Ugandan economist (born c. 1980)

Ramathan Ggoobi, is a Ugandan economist, economic policy analyst, academic and public administrator, who serves as the permanent secretary of the Uganda Ministry of Finance, Planning and Economic Development and "Secretary to the Treasury of the Republic of Uganda", since 15 July 2021. Before that Ggoobi was a lecturer, economic policy analyst and researcher at Makerere University Business School, since 2008.

==Background and education==
He was born in the Buganda Region of Uganda circa 1980. After attending local primary and secondary schools, he was admitted to Makerere University, Uganda's oldest and largest public university.
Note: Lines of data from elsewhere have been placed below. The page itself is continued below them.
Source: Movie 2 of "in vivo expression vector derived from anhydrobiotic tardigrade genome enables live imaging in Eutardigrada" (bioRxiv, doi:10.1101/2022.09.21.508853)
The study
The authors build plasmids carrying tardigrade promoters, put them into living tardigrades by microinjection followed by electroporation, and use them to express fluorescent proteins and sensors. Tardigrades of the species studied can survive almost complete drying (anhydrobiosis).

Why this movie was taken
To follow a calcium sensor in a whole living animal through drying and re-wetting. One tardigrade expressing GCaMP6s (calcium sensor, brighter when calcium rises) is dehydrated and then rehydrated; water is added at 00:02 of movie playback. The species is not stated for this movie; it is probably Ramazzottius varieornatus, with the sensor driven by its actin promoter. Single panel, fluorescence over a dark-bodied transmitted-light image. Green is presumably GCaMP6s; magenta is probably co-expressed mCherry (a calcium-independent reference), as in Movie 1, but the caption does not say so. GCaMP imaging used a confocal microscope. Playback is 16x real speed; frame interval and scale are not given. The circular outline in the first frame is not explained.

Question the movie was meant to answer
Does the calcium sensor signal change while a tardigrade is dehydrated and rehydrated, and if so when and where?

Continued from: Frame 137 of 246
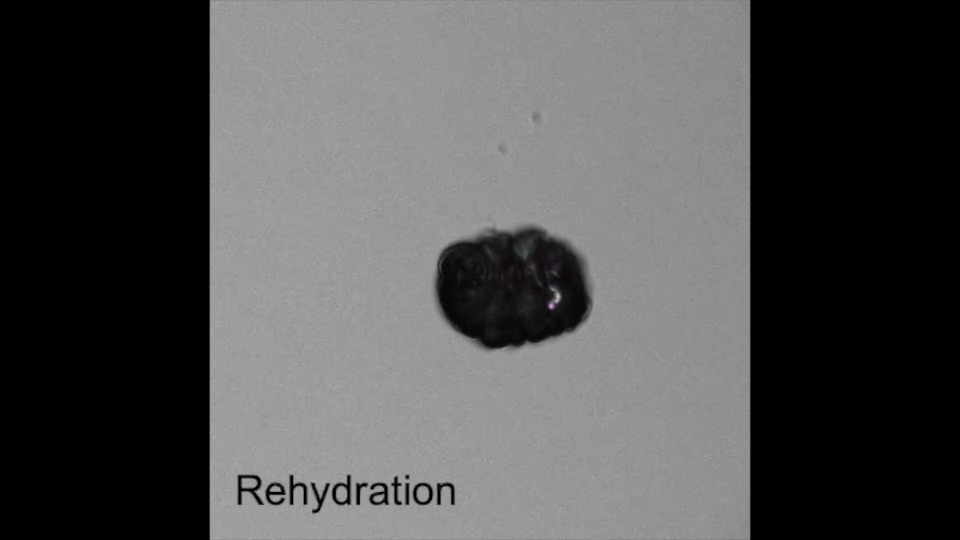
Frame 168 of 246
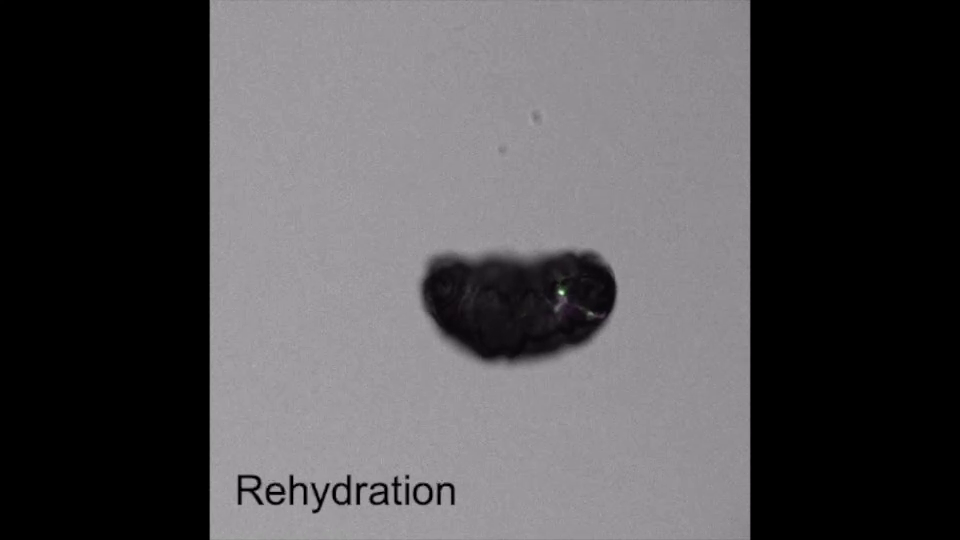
The tun is unfolding along its length, the clearest sign yet of recovery. Its body lengthens by about a quarter while apparent width falls by roughly 9%, steadily through most of the interval and stopping near the end. Water refilling the body cavity is probably pushing out telescoped folds as longitudinal muscles lengthen. The body also rolls and curves into an arc, which would explain the narrowing and the loss of the diffuse GCaMP flank area. The lengthening is smooth, but in the second half the trunk also rocks toward its concave side and back, by almost a tenth of body width within a few frames. Nearby specks stay still. Swelling alone should not reverse direction, so this may be the first muscle contraction, although fluid drift or a fold slipping free could also do it. No leg clearly extends.

The near-white end patch separates into a compact GCaMP-rich spot beside the probable mCherry tip. The spot brightens, then fades as a fine branch carrying both signals appears toward the body end. This looks like a stretched or unfolded cell, perhaps muscle, and makes my earlier idea of light leaking through less likely for that patch. The spot's brightening could be a local calcium rise, the first reasonable candidate during rehydration, but the reference tip also dims later, so movement through focus remains possible.

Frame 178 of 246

He graduated with a Bachelor of Arts in Economics in 2003. He followed that with a Master of Arts degree in Economic Policy and Planning, also from Makerere University in 2011. His Doctor of Philosophy in Economics was awarded by the Nelson Mandela University in South Africa in 2025. He also holds a Certificate in Sustainable Development, awarded in 2015 by Columbia University, and a Certificate in Energy Economics, awarded by Total Global, in 2016. In addition, he attended two classes at Harvard Kennedy School in 2024; a Certificate in Strategies for Inclusive Growth Economics and Certificate in Leading Economic Growth, Economics.

==Career==
Ggoobi has been a lecturer and a researcher at Makerere University Business School since January 2008. For the first three years, he was an assistant lecturer. Starting January 2011, until July 2021 he was a tenured lecturer, who supervised undergraduate and postgraduate students at the school. During that period, he headed the MUBS Economic Forum, a think-tank that carried out economic policy research that led to public debates and generated policy solutions to some of the county's economic challenges. Between September 2017 and September 2020, he served on the Board of Directors of the Uganda Development Corporation (UDC), the investment arm of the Government of Uganda. From June 2020 until July 2021, he served as a Senior Presidential Advisor on the National Economy.

On 15 July 2021, president Yoweri Museveni made wide-reaching changes affecting a number of cabinet ministries, including the retirement of seven permanent secretaries. As part of those changes, Ramathan Ggoobi was appointed Permanent Secretary of the Finance ministry and concurrently Secretary to the Uganda Treasury.

==Other considerations==
During the first two decades of the 21st century, Ggoobi has been hired as a consultant by several organizations including: (a) the International Labour Organization (ILO) (b) the Overseas Development Institute (ODI) of the United Kingdom (c) the Friedrich Ebert Foundation (FES) of Germany, (d) the Financial Sector Deepening Uganda (FSDU) and (e) the Action Coalition for Development and Environment (ACODE), among many others. He is reported to be the driving force behind the country's economic growth post-COVID19 Pandemic. He is reported to support "public policies informed by research, science and economics".